Нарядный и торжественный Владик топчется у каменного парапета перед костелом, я машу ему рукой, и он смущенно улыбается в ответ. Дядя Митя пытается угомонить расшалившихся младших братьев. Папа направляется к ним, я бегу навстречу тете и Але. Аля смотрит вокруг темными бусинами глаз, ей еще не приходилось видеть столько народу сразу. Тетя решительно полагает, что это возможно: войти внутрь костела, минуя все очаги столпотворения. Нам с Алей смешно, потому что мы без конца топчемся по чьим-то ногам. Пребывая в радостном возбуждении, мы окончательно забываемся и распускаемся, от рук отбиваемся, и, когда я, как старшая, ловлю на себе несколько чужих укоризненных взглядов, мне приходится напомнить себе правила приличия и поведения в храме.
Вместе с тем меня переполняют различные сведения, и мне не терпится поделиться ими с Алей. Разумеется, она не может знать всех святых, которые живут здесь на каждом углу, ведь она пока не ходит в костел так часто, как я. Ей невдомек, сколько волшебства творится здесь, если хорошенько приглядеться. Однако нам не удается пробраться за пределы притвора. Тетя целиком и полностью погружается в молитву, я вспоминаю, что хотела показать Але, какое красивое яйцо себе выбрала, но все яйца остались у папы. Нестройный хор верующих запевает «Аллилуйю», тетя фальшиво вторит ему, в толпе начинается волнение, людской поток немного продвигается вперед и открывает нашим с Алей взорам большое распятие у входа.
Пока Аля серьезно разглядывает его, я пытаюсь вполголоса объяснить ей, что это и есть тот самый Иисус, который сегодня воскрес, то есть восстал из мертвых. Совершенно непонятно, понимает ли Аля значение слова «мертвый». Но Аля, кажется, уже прониклась моими словами. Или вовсе их не слышит.

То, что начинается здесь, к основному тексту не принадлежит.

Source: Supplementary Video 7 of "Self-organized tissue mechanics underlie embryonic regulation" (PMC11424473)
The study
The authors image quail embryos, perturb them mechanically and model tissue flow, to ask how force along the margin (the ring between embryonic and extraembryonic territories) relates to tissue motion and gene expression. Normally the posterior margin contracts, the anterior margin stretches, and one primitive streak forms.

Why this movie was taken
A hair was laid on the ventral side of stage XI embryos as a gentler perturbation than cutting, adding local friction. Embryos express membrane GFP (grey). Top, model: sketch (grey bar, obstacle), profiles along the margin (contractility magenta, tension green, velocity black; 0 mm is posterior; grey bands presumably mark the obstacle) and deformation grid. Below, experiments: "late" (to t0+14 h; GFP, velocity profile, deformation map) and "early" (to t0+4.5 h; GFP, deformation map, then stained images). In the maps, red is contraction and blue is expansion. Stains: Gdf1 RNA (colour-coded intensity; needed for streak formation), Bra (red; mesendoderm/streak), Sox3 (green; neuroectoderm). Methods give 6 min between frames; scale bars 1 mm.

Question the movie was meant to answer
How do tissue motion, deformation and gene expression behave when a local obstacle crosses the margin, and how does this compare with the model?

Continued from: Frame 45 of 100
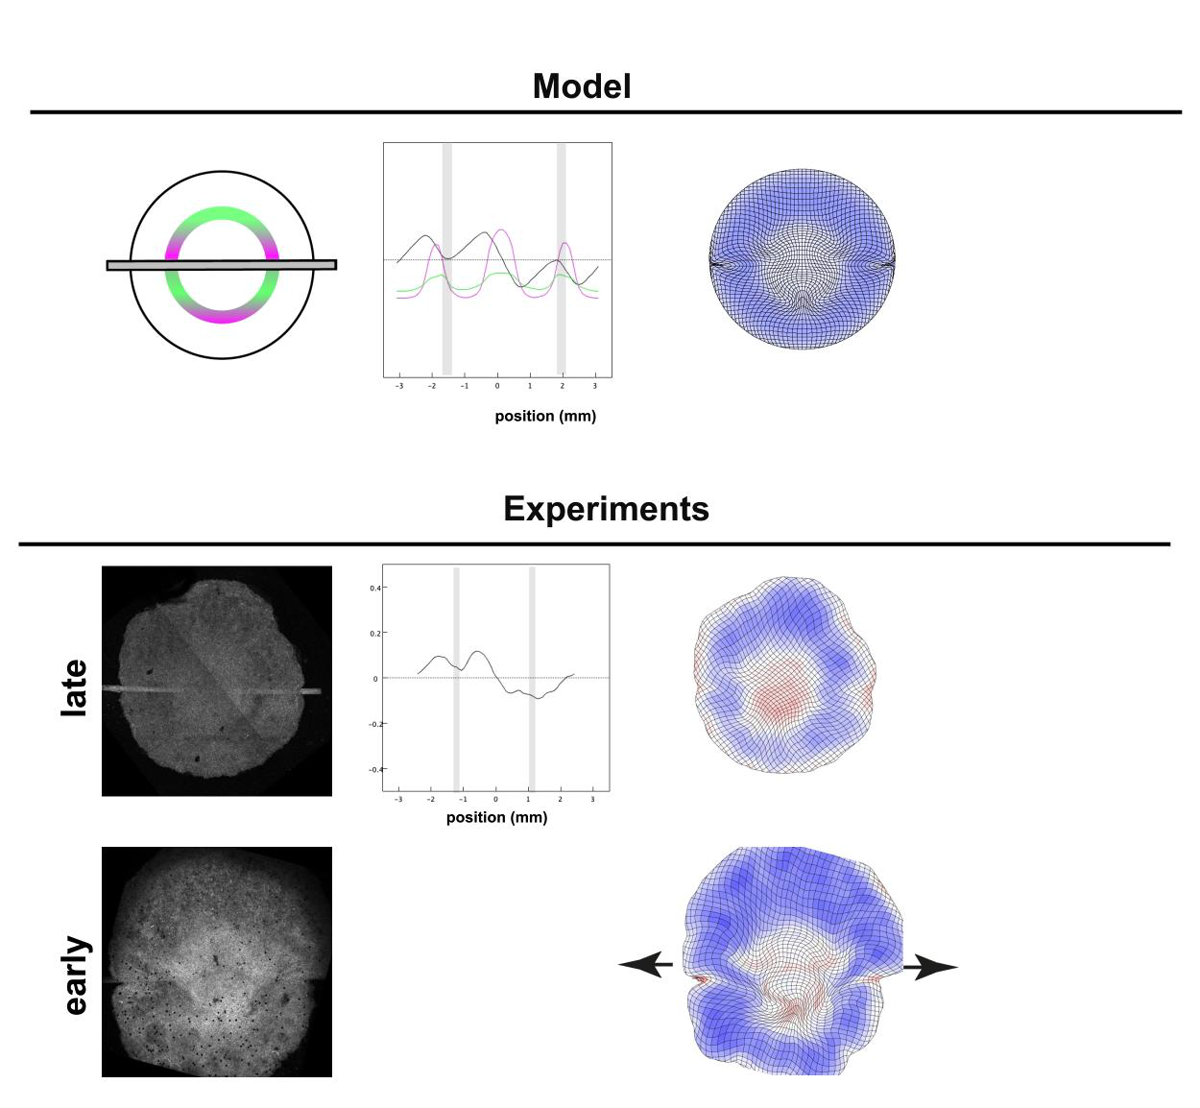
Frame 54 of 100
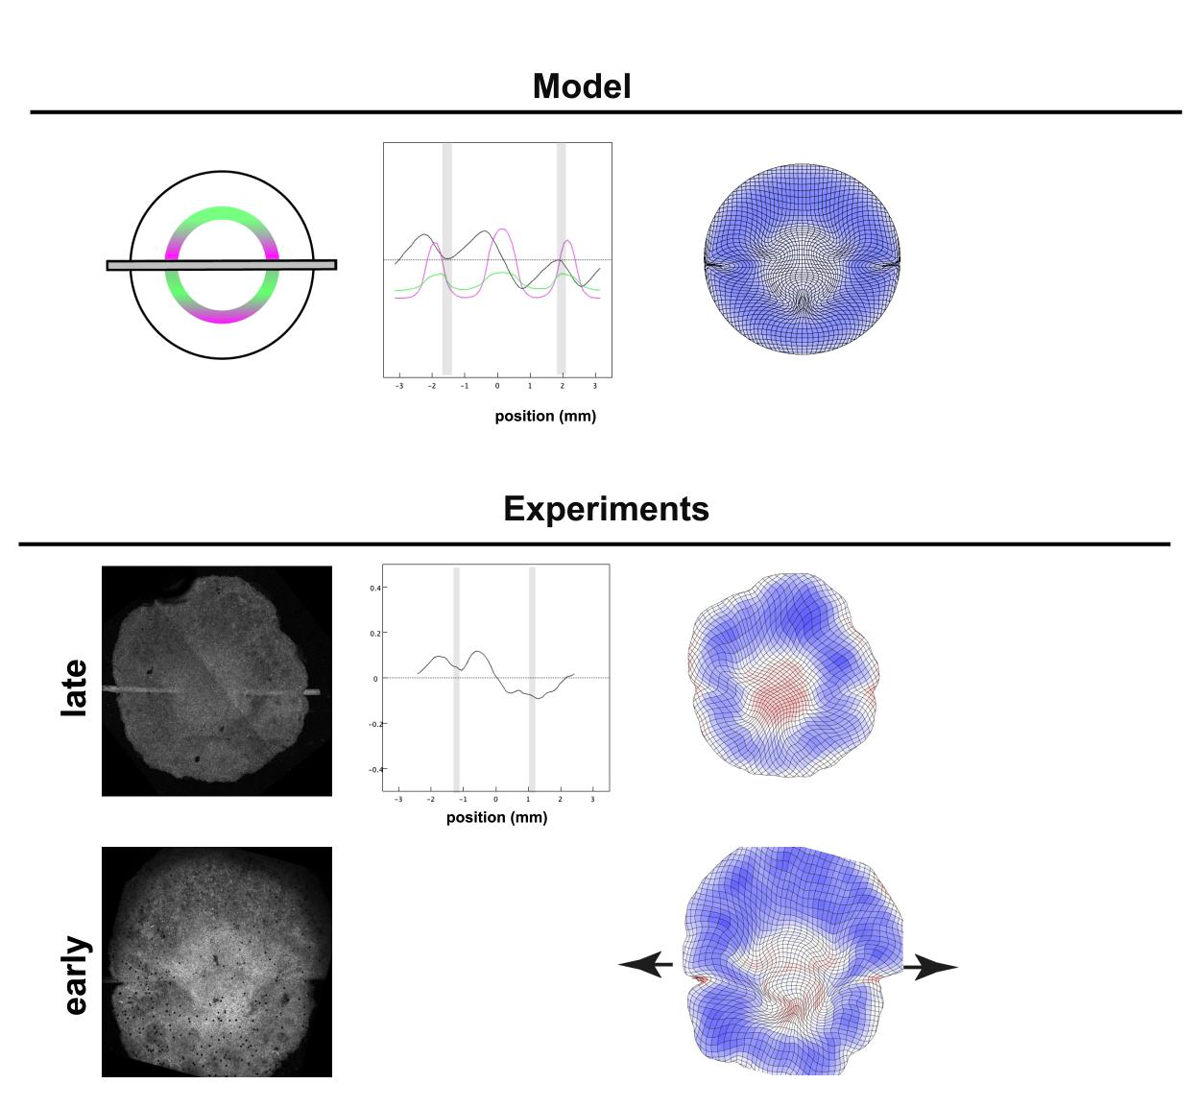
The late embryo keeps accumulating strain while its contraction remains a single central-to-posterior domain. That domain deepens slightly and reaches across the hair's line without splitting, so the hair has still not isolated a second contracting region on the anterior side. The surrounding extraembryonic tissue spreads further: the blastoderm outline widens and the anterior expansion intensifies, while expansion stays weaker where the hair crosses the periphery. Outward crawling of the blastoderm edge probably drives this spreading, with the hair's drag locally restraining it.

The velocity trace does not change over these roughly 54 minutes, even in its small irregularities. It is probably a held plot, so I would not infer a steady margin speed from it.

The early embryo's images and map are also held at their endpoint, so the persistence of its anterior patches here adds no new evidence.

In the model, the contractility peaks are nearly stable, yet the disc widens and its pinches at the hair deepen: a settled force pattern can continue to deform tissue.

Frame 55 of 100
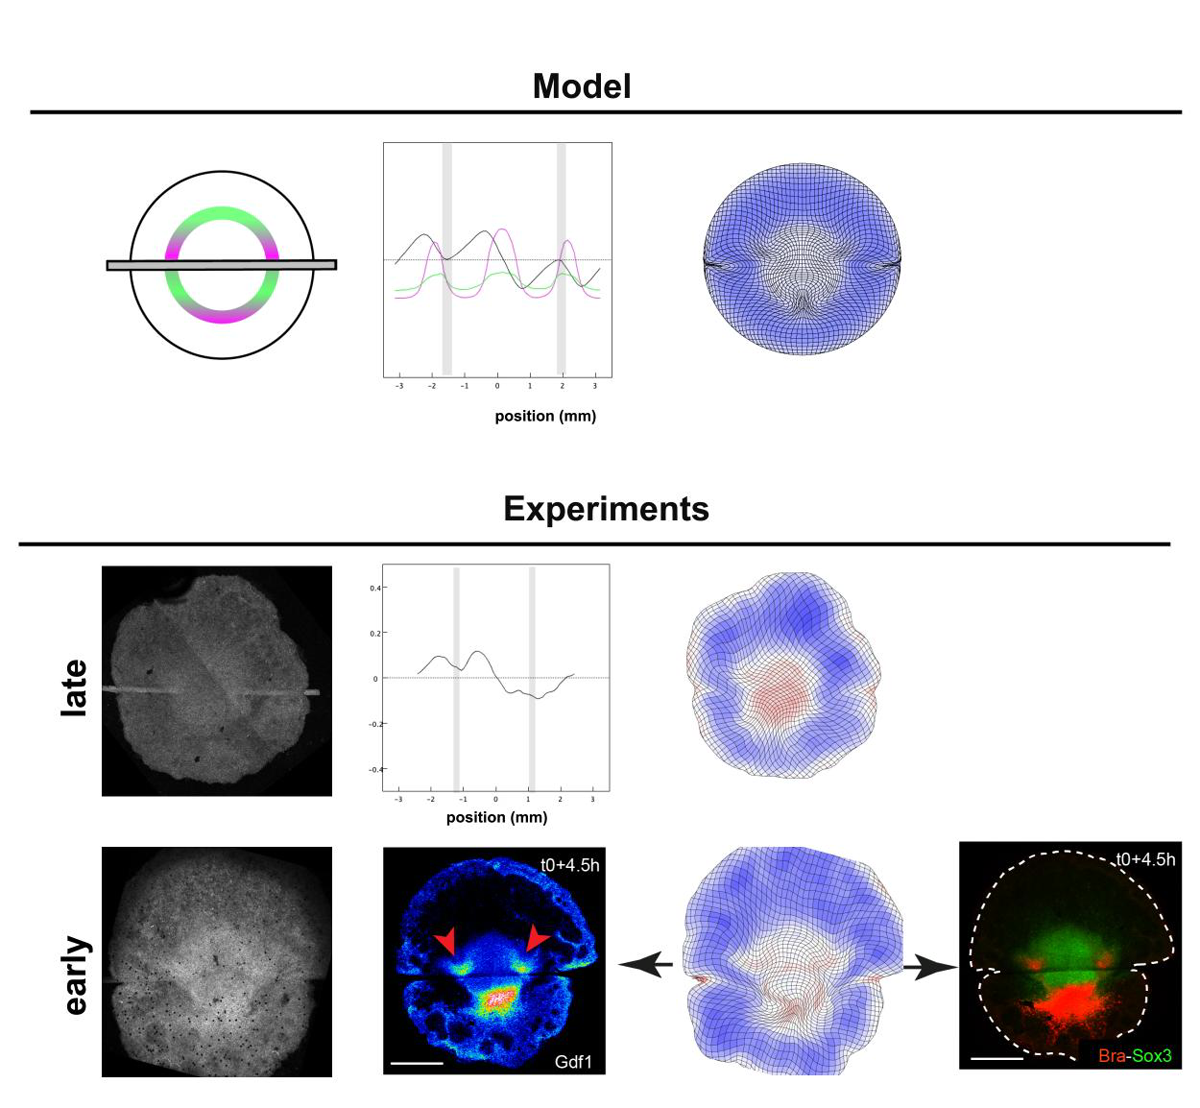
Two extra sites of streak-associated gene expression turn out to have formed in the early embryo, one on each flank just anterior to the hair, beside the strong posterior domain. These are endpoint stains at t0+4.5 h, so the genes did not switch on during this step. Small Gdf1 patches, about 1.1 mm apart, lie close to the contracting patches seen earlier, and Bra marks matching spots, weaker than the posterior Bra domain. Sox3 fills the embryonic tissue between and anterior to them and continues posterior to the hair as far as the posterior Bra domain.

Contraction and Gdf1 thus coincide at the margin, with Bra suggesting that cells there are starting mesendoderm specification. The contracted strip joining the two flanks across the midline has no raised Gdf1 and stays Sox3-positive, and Gdf1 is clear on both flanks although one had contracted less. Accumulated contraction alone therefore does not predict expression; position at the margin matters too. Mechanical feedback onto Gdf1 there would explain this, as would Gdf1-expressing margin cells piling up against the hair. General contact damage fits less well, because expression is not spread along the hair. No extra streak has formed yet.

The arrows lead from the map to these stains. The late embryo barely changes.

– Осторозно! Упадёс! – сочувственно предостерегает она, обращаясь к распятию.
Я озадаченно смотрю на Христа.
Иисус-гимнаст в терновом венце как ни в чем не бывало висит на своем кресте, хотя сегодня у него выходной.
Тепло отзывается внутри стремительной нежностью, вызванной березовыми сережками, которые валяются у нас под ногами, когда мы идем с Таней в школу, самолетными следами на небе, которые чертят свои небесные графики, благоуханием черемухи, которой я дышу, болтаясь по запретным улицам после занятий. А в подъезде теперь пахнет краской. Краска вообще такой весенний запах. Зимой ничего не красят, не трут, не моют. Все по весне. Еще весной трансформируются юноши. Зимой они шустро, но суетно шмыгают мимо старушек-соседок, бросая на ходу: «З-с-тиии», – и исчезают в зимних вечерних сумерках. А по весне вылетают из подъезда, как грачи, более вальяжными и оперившимися, говорят бабушкам уже громкое «здра-а-асс», уверенно седлают велосипеды, как в иные времена – коней, и уносятся куда-то – юноши с горящими взорами. Ближе к лету привозят на раме каких-нибудь заколдованных царевен Несмеян, ведут их к себе домой, не всегда доходят до квартиры и целуются прямо на лестничной площадке. А потом у них свадьба. Весь подъезд отирается на пороге, колготится в ожидании молодоженов, не все приглашены на торжество, а посмотреть хочется.
Особенно на невесту.
Особенно нам с Таней. У нее новое нарядное платье, она идет в гости. Платье похоже на пирожное, наверное, и в гостях будут пирожные, ей никакой свадьбы не надо. Но если молодожены поторопятся, а Танины родители – нет, мы с ней все увидим вместе. Пока мы невозмутимо слоняемся у ее подъезда, делая вид, будто происходящее нас не касается. Рядом с ее подъездом – огромная лужа. Рядом с лужей – ограниченная Марыська, девочка из одной душевно и умственно ограниченной семьи, которая живет в нашем доме. У нее некрасивое лицо, она не умеет разговаривать и от нее всегда плохо пахнет. Одежда на ней перепачканная, зато сапоги резиновые. Можно чудно шлепать по лужам, на зависть неограниченным. Можно так нашлепать, что брызги полетят, ей-то все нипочем.
– Отойди! – грозно кричит Таня.
Марыська назло делает: плюх.
Таня пятится и падает на землю. Точнее, на серый, влажный, равнодушно грязный асфальт. Тише, Танечка, не плачь. Больше всех плакало Танино новое, не погостившее платье. Таня поднимается и толкает Марыську в лужу. Обе ревут и разбредаются по домам.
Спустя минуту подъезжает свадебный кортеж. Из первого автомобиля выходит Царевна Несмеяна в белом. Хорошо, что у того подъезда нет ни луж, ни Марыськи в резиновых сапогах.